(Material to process)
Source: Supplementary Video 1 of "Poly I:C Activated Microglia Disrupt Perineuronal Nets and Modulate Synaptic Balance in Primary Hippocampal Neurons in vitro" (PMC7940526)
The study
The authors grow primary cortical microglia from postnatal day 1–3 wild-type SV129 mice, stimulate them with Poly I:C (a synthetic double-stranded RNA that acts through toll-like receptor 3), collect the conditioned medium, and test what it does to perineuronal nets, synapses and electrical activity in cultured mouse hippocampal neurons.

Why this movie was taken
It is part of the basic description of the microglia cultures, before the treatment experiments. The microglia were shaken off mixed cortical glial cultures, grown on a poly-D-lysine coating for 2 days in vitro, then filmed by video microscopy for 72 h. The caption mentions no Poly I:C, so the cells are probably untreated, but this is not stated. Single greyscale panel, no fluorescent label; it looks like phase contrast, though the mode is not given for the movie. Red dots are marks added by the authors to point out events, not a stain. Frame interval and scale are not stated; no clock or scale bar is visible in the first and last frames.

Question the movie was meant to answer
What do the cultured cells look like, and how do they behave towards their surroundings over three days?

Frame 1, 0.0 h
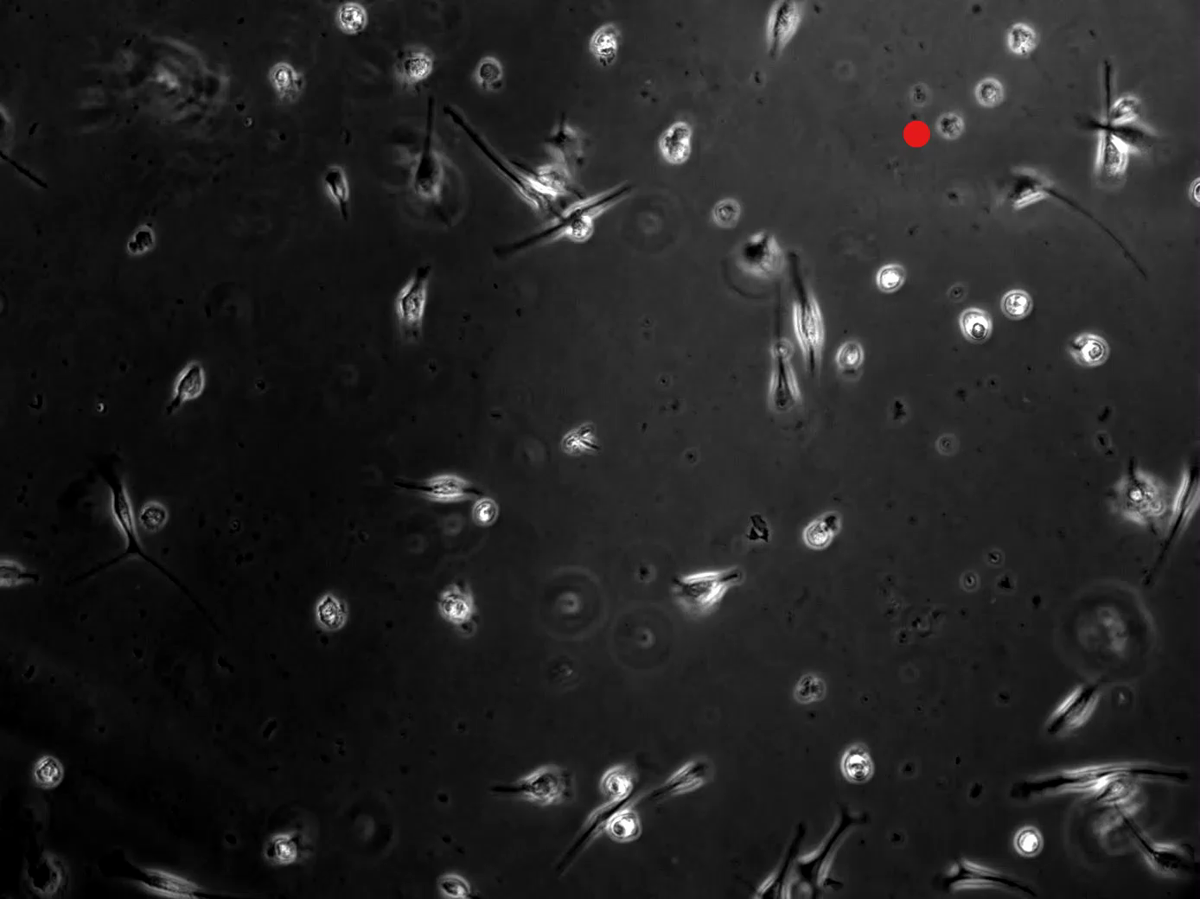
These are microglia, the brain's resident macrophages, shaken off a mixed glial culture and now two days on poly-D-lysine without neurons or an astrocyte layer beneath them. In the brain, microglia extend and retract actin-driven processes to survey tissue, and they clear dead cells and debris by phagocytosis. Survival depends on signals through the CSF1 receptor, which astrocytes and neurons help supply, so a purified culture tests the cells under some deprivation. The film asks what the cells do on their own over three days: whether they migrate, change shape, divide, contact one another or engulf material.

At the start the population is sparse and mixed in shape. Many cells are spindle-like with one or two stiff-looking processes, and one has three thin arms, so these have adhered and polarised along the substrate. Others are compact and round, strongly refractile in what looks like phase contrast; they could be weakly attached, preparing to divide or dying, and a still image cannot separate these. Some round cells touch elongated ones, but contact alone does not show engulfment. Small dark fragments lie between the cells, potential targets for phagocytosis. The authors' dot marks a small, granular round body, possibly a dying cell, whose fate is not yet shown.

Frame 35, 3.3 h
(End Material to process)
Description of the task: The data is to be printed again exactly, but without its pictures.

Answer to this problem:
Source: Supplementary Video 1 of "Poly I:C Activated Microglia Disrupt Perineuronal Nets and Modulate Synaptic Balance in Primary Hippocampal Neurons in vitro" (PMC7940526)
The study
The authors grow primary cortical microglia from postnatal day 1–3 wild-type SV129 mice, stimulate them with Poly I:C (a synthetic double-stranded RNA that acts through toll-like receptor 3), collect the conditioned medium, and test what it does to perineuronal nets, synapses and electrical activity in cultured mouse hippocampal neurons.

Why this movie was taken
It is part of the basic description of the microglia cultures, before the treatment experiments. The microglia were shaken off mixed cortical glial cultures, grown on a poly-D-lysine coating for 2 days in vitro, then filmed by video microscopy for 72 h. The caption mentions no Poly I:C, so the cells are probably untreated, but this is not stated. Single greyscale panel, no fluorescent label; it looks like phase contrast, though the mode is not given for the movie. Red dots are marks added by the authors to point out events, not a stain. Frame interval and scale are not stated; no clock or scale bar is visible in the first and last frames.

Question the movie was meant to answer
What do the cultured cells look like, and how do they behave towards their surroundings over three days?

Frame 1, 0.0 h
These are microglia, the brain's resident macrophages, shaken off a mixed glial culture and now two days on poly-D-lysine without neurons or an astrocyte layer beneath them. In the brain, microglia extend and retract actin-driven processes to survey tissue, and they clear dead cells and debris by phagocytosis. Survival depends on signals through the CSF1 receptor, which astrocytes and neurons help supply, so a purified culture tests the cells under some deprivation. The film asks what the cells do on their own over three days: whether they migrate, change shape, divide, contact one another or engulf material.

At the start the population is sparse and mixed in shape. Many cells are spindle-like with one or two stiff-looking processes, and one has three thin arms, so these have adhered and polarised along the substrate. Others are compact and round, strongly refractile in what looks like phase contrast; they could be weakly attached, preparing to divide or dying, and a still image cannot separate these. Some round cells touch elongated ones, but contact alone does not show engulfment. Small dark fragments lie between the cells, potential targets for phagocytosis. The authors' dot marks a small, granular round body, possibly a dying cell, whose fate is not yet shown.

Frame 35, 3.3 h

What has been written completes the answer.